Exercise instructions
The result should be every line that contains the word "polymerization", taken from the material.

##############################

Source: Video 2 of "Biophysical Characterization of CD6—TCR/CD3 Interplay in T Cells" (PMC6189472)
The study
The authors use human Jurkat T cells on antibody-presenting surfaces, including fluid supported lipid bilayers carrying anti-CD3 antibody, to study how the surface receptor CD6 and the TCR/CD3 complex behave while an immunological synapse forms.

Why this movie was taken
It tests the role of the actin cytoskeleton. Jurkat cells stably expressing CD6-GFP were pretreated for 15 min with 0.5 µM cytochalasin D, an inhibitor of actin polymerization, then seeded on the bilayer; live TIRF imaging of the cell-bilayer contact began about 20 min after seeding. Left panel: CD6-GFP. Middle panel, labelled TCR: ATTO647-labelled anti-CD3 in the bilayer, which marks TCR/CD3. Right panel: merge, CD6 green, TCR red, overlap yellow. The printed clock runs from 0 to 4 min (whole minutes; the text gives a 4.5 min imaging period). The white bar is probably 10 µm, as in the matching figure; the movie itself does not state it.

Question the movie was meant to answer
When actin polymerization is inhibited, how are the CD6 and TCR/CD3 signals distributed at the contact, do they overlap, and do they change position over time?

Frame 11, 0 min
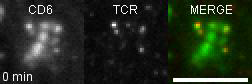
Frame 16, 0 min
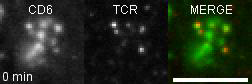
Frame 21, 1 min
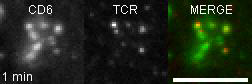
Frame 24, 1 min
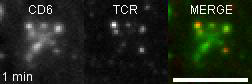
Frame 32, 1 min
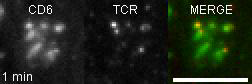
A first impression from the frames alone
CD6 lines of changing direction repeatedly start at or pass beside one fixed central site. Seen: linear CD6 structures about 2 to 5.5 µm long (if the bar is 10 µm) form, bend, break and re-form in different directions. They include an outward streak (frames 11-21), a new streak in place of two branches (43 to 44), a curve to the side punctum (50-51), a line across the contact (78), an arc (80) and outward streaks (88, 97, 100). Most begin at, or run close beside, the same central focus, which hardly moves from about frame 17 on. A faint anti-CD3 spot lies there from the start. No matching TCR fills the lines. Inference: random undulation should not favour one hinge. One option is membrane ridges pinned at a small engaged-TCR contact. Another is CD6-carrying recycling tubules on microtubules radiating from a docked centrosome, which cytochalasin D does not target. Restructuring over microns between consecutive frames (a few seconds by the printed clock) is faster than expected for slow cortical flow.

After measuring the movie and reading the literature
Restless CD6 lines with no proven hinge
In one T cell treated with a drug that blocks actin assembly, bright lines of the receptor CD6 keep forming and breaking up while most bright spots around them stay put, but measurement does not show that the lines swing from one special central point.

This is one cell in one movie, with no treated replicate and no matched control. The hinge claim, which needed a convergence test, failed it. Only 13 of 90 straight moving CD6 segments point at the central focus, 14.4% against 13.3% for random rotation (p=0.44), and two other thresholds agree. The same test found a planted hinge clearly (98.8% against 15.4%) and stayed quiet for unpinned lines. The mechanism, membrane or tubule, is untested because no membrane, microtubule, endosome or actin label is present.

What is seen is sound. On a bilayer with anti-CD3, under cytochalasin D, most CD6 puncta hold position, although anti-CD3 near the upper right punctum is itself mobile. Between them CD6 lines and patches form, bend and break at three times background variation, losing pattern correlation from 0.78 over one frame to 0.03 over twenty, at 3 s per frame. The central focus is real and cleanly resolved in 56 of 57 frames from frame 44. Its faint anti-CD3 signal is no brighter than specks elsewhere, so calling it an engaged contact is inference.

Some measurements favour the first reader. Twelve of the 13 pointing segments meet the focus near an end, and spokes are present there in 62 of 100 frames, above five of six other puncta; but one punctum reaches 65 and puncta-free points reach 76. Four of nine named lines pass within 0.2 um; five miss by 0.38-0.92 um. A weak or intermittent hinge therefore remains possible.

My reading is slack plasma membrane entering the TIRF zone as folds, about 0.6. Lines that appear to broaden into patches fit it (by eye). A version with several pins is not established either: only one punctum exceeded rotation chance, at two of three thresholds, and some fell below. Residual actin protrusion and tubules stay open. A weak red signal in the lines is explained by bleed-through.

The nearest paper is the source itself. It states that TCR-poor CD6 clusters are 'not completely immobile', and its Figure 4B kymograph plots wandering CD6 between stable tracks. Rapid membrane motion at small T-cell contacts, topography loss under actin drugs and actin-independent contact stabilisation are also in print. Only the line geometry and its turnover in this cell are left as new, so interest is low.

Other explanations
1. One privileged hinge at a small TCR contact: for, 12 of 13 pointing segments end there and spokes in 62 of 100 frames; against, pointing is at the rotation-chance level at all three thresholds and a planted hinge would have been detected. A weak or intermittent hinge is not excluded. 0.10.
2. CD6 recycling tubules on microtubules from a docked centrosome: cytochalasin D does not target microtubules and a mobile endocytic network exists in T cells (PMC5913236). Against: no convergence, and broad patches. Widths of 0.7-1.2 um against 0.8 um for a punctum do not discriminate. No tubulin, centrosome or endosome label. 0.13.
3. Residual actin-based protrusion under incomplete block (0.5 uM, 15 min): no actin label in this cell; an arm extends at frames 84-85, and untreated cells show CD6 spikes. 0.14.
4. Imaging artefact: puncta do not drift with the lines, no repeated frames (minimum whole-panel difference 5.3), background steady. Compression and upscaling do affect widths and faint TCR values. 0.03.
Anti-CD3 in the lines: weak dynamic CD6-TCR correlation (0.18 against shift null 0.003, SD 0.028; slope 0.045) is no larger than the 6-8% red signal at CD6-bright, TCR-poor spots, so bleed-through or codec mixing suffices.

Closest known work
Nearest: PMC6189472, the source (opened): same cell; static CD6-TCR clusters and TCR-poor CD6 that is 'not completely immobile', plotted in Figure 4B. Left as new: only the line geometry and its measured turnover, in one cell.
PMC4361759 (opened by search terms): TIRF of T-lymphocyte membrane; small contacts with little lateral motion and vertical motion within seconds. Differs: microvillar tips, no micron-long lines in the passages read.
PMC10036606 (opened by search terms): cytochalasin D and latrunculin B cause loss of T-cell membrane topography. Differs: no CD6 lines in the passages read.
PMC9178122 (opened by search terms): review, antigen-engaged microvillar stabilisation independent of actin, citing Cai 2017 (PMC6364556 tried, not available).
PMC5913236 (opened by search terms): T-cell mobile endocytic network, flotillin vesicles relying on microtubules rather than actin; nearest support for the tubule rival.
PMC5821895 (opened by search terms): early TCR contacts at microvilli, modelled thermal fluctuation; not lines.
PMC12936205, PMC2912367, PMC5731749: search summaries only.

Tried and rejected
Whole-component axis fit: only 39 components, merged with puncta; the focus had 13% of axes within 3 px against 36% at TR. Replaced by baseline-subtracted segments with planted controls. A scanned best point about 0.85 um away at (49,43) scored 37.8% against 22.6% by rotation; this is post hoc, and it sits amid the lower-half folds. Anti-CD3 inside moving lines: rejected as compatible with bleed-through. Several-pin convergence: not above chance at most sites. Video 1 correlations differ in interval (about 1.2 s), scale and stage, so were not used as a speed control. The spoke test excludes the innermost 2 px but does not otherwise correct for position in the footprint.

##############################

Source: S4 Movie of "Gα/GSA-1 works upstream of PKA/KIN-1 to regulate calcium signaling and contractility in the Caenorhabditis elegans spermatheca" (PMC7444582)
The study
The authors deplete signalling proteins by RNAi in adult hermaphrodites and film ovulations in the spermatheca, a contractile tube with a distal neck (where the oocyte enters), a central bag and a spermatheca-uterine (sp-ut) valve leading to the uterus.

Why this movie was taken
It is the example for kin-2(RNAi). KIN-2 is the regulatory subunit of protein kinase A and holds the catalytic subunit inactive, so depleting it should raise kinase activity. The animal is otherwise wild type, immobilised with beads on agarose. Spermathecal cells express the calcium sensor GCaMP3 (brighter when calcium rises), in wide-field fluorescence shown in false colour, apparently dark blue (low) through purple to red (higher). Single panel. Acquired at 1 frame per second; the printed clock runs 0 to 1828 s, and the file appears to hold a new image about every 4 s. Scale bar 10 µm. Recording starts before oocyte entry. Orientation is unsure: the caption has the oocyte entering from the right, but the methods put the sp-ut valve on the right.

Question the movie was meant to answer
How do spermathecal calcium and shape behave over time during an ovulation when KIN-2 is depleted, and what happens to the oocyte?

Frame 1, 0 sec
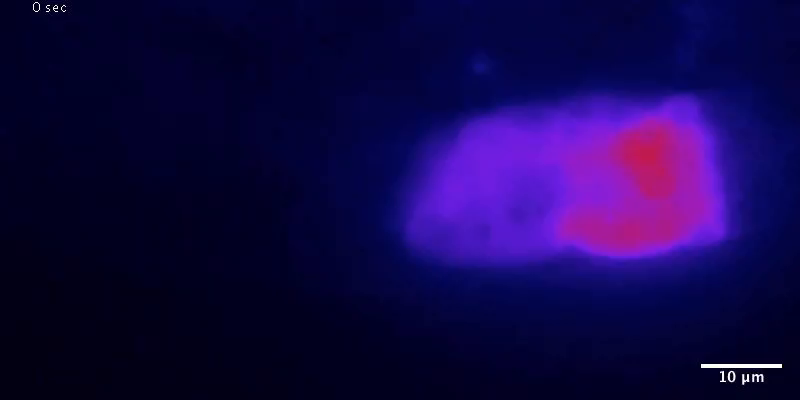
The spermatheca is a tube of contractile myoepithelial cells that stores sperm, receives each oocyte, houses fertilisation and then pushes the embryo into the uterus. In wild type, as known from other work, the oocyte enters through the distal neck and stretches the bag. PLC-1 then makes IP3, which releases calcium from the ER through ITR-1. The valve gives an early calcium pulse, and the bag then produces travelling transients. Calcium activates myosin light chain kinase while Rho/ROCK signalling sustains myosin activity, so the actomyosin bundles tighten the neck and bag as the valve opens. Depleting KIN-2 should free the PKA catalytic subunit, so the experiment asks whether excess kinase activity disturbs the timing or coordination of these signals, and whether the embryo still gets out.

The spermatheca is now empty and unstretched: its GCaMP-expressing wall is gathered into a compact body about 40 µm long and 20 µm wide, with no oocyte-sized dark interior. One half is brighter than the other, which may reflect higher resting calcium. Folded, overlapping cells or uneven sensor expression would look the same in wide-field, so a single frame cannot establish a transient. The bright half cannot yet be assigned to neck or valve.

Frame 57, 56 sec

##############################

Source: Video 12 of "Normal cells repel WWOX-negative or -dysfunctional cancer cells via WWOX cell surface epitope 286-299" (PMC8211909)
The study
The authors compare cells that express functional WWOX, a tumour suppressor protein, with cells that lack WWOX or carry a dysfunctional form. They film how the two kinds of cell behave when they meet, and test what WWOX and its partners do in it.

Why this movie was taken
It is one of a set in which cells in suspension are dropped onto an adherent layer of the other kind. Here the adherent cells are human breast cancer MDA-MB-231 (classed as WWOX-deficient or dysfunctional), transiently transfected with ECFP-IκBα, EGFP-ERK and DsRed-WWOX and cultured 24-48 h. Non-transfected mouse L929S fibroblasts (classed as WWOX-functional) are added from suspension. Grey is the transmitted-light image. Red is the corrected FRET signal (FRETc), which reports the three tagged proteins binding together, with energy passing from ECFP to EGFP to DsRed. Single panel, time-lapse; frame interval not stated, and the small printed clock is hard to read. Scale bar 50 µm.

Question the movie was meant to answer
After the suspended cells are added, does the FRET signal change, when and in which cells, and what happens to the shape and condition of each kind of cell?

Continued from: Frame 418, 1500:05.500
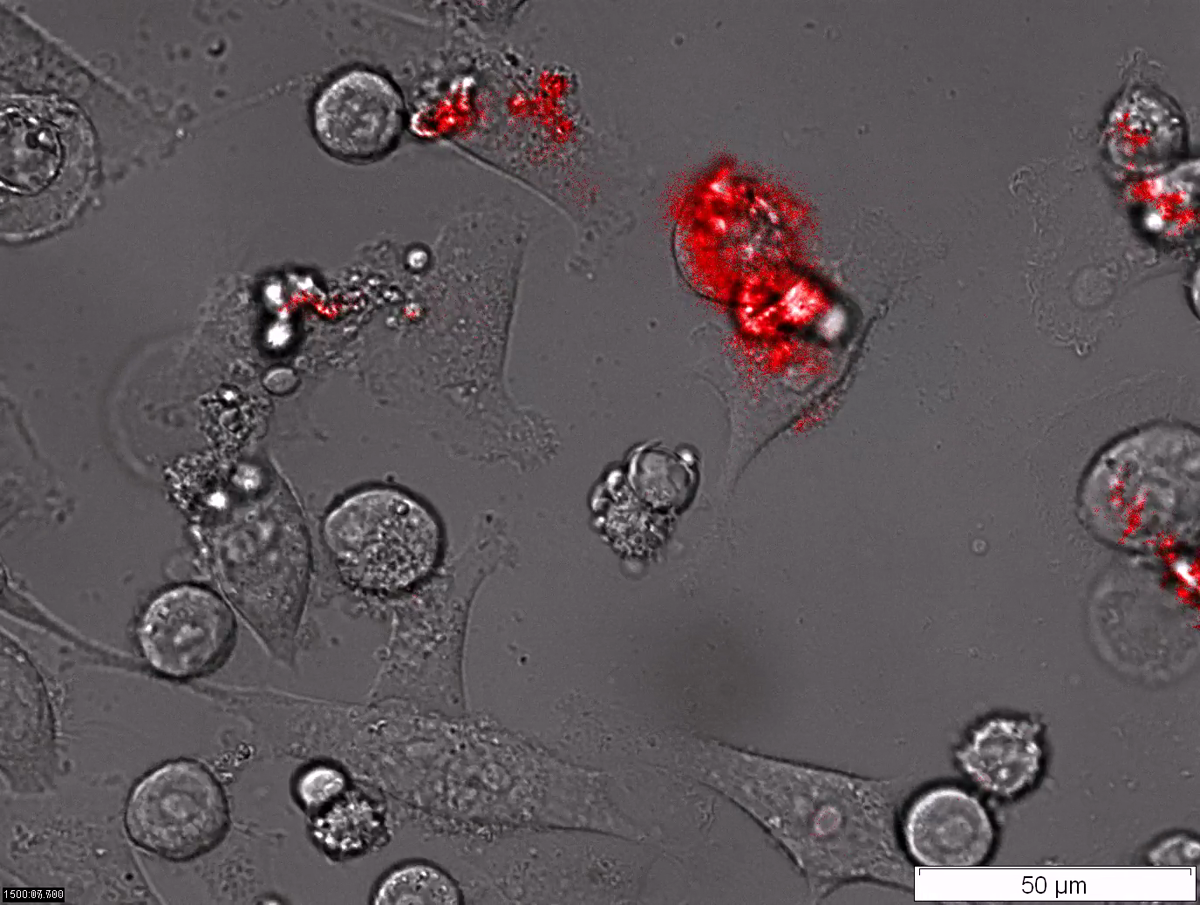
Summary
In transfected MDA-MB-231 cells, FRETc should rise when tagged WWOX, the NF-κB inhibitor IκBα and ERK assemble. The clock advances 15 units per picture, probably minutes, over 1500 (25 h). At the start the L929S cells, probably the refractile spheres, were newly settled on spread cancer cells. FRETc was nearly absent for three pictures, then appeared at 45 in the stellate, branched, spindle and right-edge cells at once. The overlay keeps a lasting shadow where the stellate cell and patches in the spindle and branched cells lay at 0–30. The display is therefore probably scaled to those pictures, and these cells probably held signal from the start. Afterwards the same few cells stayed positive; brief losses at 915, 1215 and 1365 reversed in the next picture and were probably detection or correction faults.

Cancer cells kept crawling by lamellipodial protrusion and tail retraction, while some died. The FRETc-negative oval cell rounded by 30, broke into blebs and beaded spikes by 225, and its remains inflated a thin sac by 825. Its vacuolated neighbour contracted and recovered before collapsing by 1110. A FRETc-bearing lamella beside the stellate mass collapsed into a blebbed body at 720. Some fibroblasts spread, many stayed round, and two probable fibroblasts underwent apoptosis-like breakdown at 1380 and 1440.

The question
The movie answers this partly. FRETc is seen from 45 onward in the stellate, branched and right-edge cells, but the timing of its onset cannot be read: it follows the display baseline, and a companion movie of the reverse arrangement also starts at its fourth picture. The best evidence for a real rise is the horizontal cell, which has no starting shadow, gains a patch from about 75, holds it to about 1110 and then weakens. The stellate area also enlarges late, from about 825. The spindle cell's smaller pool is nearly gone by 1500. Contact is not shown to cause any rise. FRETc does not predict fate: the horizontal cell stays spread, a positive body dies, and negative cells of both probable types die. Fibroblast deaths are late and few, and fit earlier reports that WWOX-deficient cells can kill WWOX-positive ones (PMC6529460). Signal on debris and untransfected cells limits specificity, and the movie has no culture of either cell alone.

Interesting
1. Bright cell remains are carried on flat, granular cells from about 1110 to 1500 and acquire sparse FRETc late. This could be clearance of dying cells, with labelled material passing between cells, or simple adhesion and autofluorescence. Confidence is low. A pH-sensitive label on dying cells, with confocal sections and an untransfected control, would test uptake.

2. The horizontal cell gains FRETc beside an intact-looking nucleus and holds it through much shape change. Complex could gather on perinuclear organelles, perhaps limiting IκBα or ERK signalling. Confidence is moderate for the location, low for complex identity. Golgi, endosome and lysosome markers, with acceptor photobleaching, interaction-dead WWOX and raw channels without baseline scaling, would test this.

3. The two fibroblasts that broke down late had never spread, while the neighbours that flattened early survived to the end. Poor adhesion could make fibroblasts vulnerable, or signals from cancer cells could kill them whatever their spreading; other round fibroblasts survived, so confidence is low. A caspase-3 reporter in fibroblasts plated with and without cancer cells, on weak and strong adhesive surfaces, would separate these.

##############################

Answer section
It tests the role of the actin cytoskeleton. Jurkat cells stably expressing CD6-GFP were pretreated for 15 min with 0.5 µM cytochalasin D, an inhibitor of actin polymerization, then seeded on the bilayer; live TIRF imaging of the cell-bilayer contact began about 20 min after seeding. Left panel: CD6-GFP. Middle panel, labelled TCR: ATTO647-labelled anti-CD3 in the bilayer, which marks TCR/CD3. Right panel: merge, CD6 green, TCR red, overlap yellow. The printed clock runs from 0 to 4 min (whole minutes; the text gives a 4.5 min imaging period). The white bar is probably 10 µm, as in the matching figure; the movie itself does not state it.
When actin polymerization is inhibited, how are the CD6 and TCR/CD3 signals distributed at the contact, do they overlap, and do they change position over time?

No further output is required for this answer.